*** Begin section ***
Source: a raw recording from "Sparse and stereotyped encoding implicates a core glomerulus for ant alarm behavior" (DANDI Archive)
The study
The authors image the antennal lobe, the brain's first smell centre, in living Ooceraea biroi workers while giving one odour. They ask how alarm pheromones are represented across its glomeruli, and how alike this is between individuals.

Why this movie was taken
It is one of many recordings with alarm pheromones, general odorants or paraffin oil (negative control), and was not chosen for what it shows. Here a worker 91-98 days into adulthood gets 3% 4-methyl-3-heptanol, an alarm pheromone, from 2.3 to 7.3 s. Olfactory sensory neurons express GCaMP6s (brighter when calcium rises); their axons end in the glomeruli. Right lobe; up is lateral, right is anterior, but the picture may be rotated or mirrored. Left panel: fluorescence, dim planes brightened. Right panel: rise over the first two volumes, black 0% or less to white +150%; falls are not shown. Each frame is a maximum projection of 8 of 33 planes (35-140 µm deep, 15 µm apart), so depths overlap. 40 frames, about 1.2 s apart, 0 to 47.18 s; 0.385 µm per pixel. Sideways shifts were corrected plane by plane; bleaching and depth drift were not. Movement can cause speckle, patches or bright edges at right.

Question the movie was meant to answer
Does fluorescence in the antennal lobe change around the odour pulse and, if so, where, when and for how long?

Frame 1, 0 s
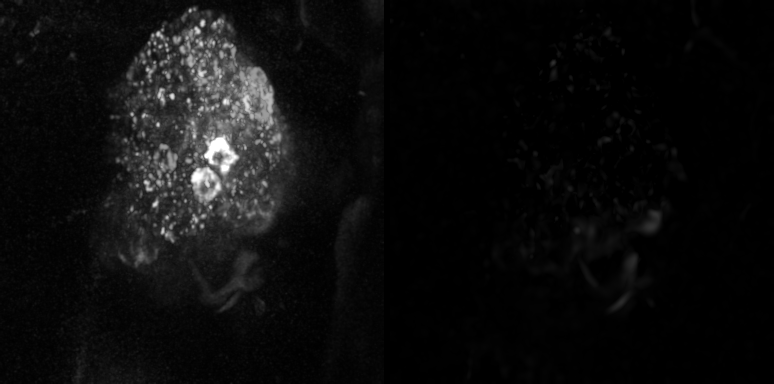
The antennal lobe is at rest, with about two seconds to go before the pheromone arrives. Olfactory sensory neurons in the antenna send axons here, and in insects those sharing a receptor generally converge on the same glomerulus. When an odorant opens the receptor channels, the neurons fire and calcium enters their terminals, driving transmitter release onto projection neurons and local interneurons. GCaMP6s therefore reports the lobe's sensory input, and the experiment asks which glomeruli 4-methyl-3-heptanol recruits, and for how long.

Resting fluorescence already outlines the lobe, but it reflects reporter amount as well as calcium, so bright does not mean active. Two neighbouring structures near its middle stand out, with bright rims and darker cores; they are probably glomeruli whose sensory terminals lie mainly at the periphery, though bright cell bodies are possible. The many puncta may be axonal varicosities, or autofluorescent granules accumulated in this old worker. The branched strands beyond the lobe could be axon bundles or tracheae.

No glomerulus shows a clear calcium rise: the change map is nearly black, as expected for a volume that helps set the baseline. Its faint signal near the strands and adjoining lobe margin is weak and diffuse, more like slight tissue movement than an odour response.

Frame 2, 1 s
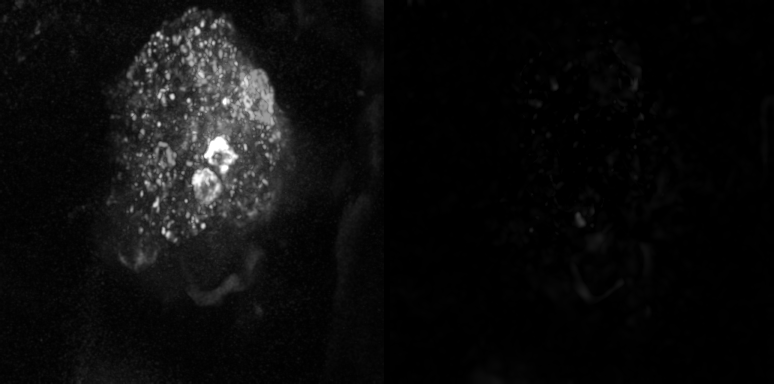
The sensory terminals are still at rest, with roughly a second left before the pheromone. No glomerulus brightens as a unit: the two bright-rimmed structures and the dense cluster at the lobe's edge keep nearly the same form and brightness, so there is no sign of a large spontaneous calcium burst. Because this volume and the last together set the baseline, a small fluctuation between them would be partly averaged away.

What changes is the tissue's position. The strands beyond the lobe go from a branched outline to a single curved one, and the neighbouring lobe margin fades, while the lower bright-rimmed structure shows a slightly fuller core. Calcium would brighten a fixed shape rather than redraw it, so the brain has probably shifted in depth, perhaps pushed by haemolymph pulsation or muscles around the gut. This strengthens the earlier movement reading, and means later signals near that margin need caution.

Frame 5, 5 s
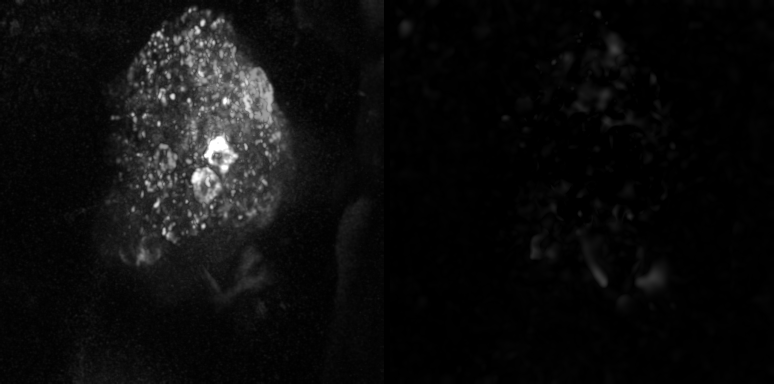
About two and a half seconds into the pheromone pulse, the sensory terminals still show no convincing calcium response. That is not yet surprising: the odour must travel from its vial to the antennae, and in other imaging of this species with the same approach, responses were typically not detected in the first five volumes (PMC11265976). The dense cluster at the lobe's edge holds its form and brightness, while the two bright-rimmed structures have dimmed by about a tenth since the start, more like bleaching or depth drift than an odour effect. Faint patches in the lateral lobe appear around onset, weaken, then return in a different arrangement. They could hide a weak input, but no single glomerulus brightens steadily.

The strands beyond the lobe switch from curved to branched, back to curved, then branched again, and the nearby margin signals come and go with them. This corrects the earlier suggestion of a simple shift: the brain probably moves back and forth, perhaps with haemolymph pumping. Either 4-methyl-3-heptanol has not yet reached or recruited these terminals detectably, or it recruits a small glomerulus between the sampled planes.

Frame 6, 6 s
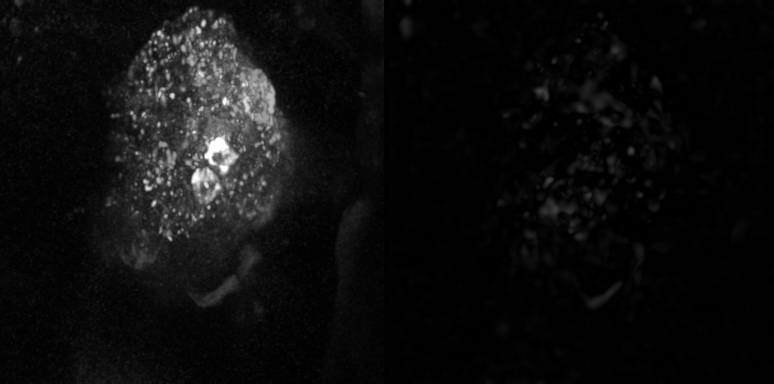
Nearly four seconds into the pulse, the pheromone has still not driven a clear calcium rise in any glomerulus. The two bright-rimmed structures and the dense cluster at the lobe's edge show no convincing whole-unit increase. Instead, weak rises appear as many separate specks across the middle and medial lobe, with a few diffuse patches.

Movement explains this best: the strands beyond the lobe have returned to their curved form, and the margin signals beside them have faded, so the brain has probably moved again. Puncta slipping into or out of the sampled planes would give such scattered gains. Calcium entering the axon terminals of one receptor type should instead brighten a connected glomerular volume and hold there while the odour lasts. The faint medial patch is broader than a single punctum, so weak input there remains possible, but it is new in this volume and would have to persist through the next ones to count.

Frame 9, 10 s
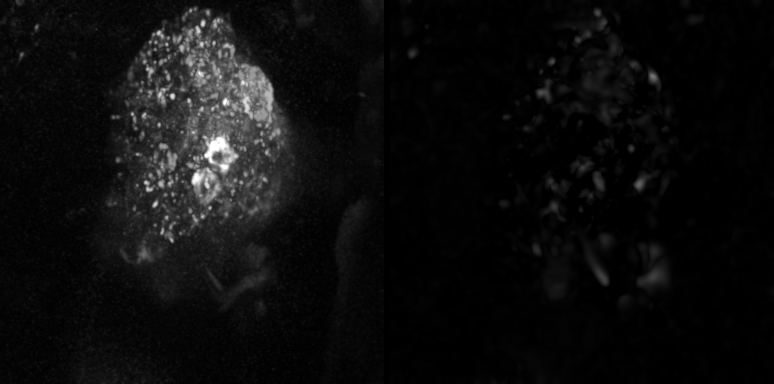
As the pheromone pulse ends at about 7.3 s, the sensory terminals at one small site begin to brighten, the best candidate yet for an odour response. The signal is compact, about 4 µm across, and lies between the lower bright-rimmed structure and the anterior lobe margin. It is weak at offset, then reaches about 50% above baseline at 8.5 s and nearly 60% at 9.7 s, and raw fluorescence there rises while its surroundings do not. It stays in place as the strands beyond the lobe go from curved to branched, as calcium in one set of terminals should. The lag of about six seconds after the nominal odour onset is long for receptor neurons, so it probably includes odour travel; another recording of this ant with the same odour brightens at the same place from the same volume. The site may be a small glomerulus, or the part of one caught by a sampled plane.

Other gains fit movement better. The faint medial patch becomes brighter and more compact around offset, to about 50%, then shrinks, but its outline keeps changing and no matching glomerulus emerges in raw fluorescence. A spot at the outer edge of the dense marginal cluster and signals along the strands strengthen as the branched form returns. The two bright-rimmed structures go on dimming slowly.

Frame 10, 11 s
*** End section ***
| AIM OF THE TASK |
Show every line from the entries above in which "movie" appears.

| WRITTEN SOLUTION |
Why this movie was taken
Question the movie was meant to answer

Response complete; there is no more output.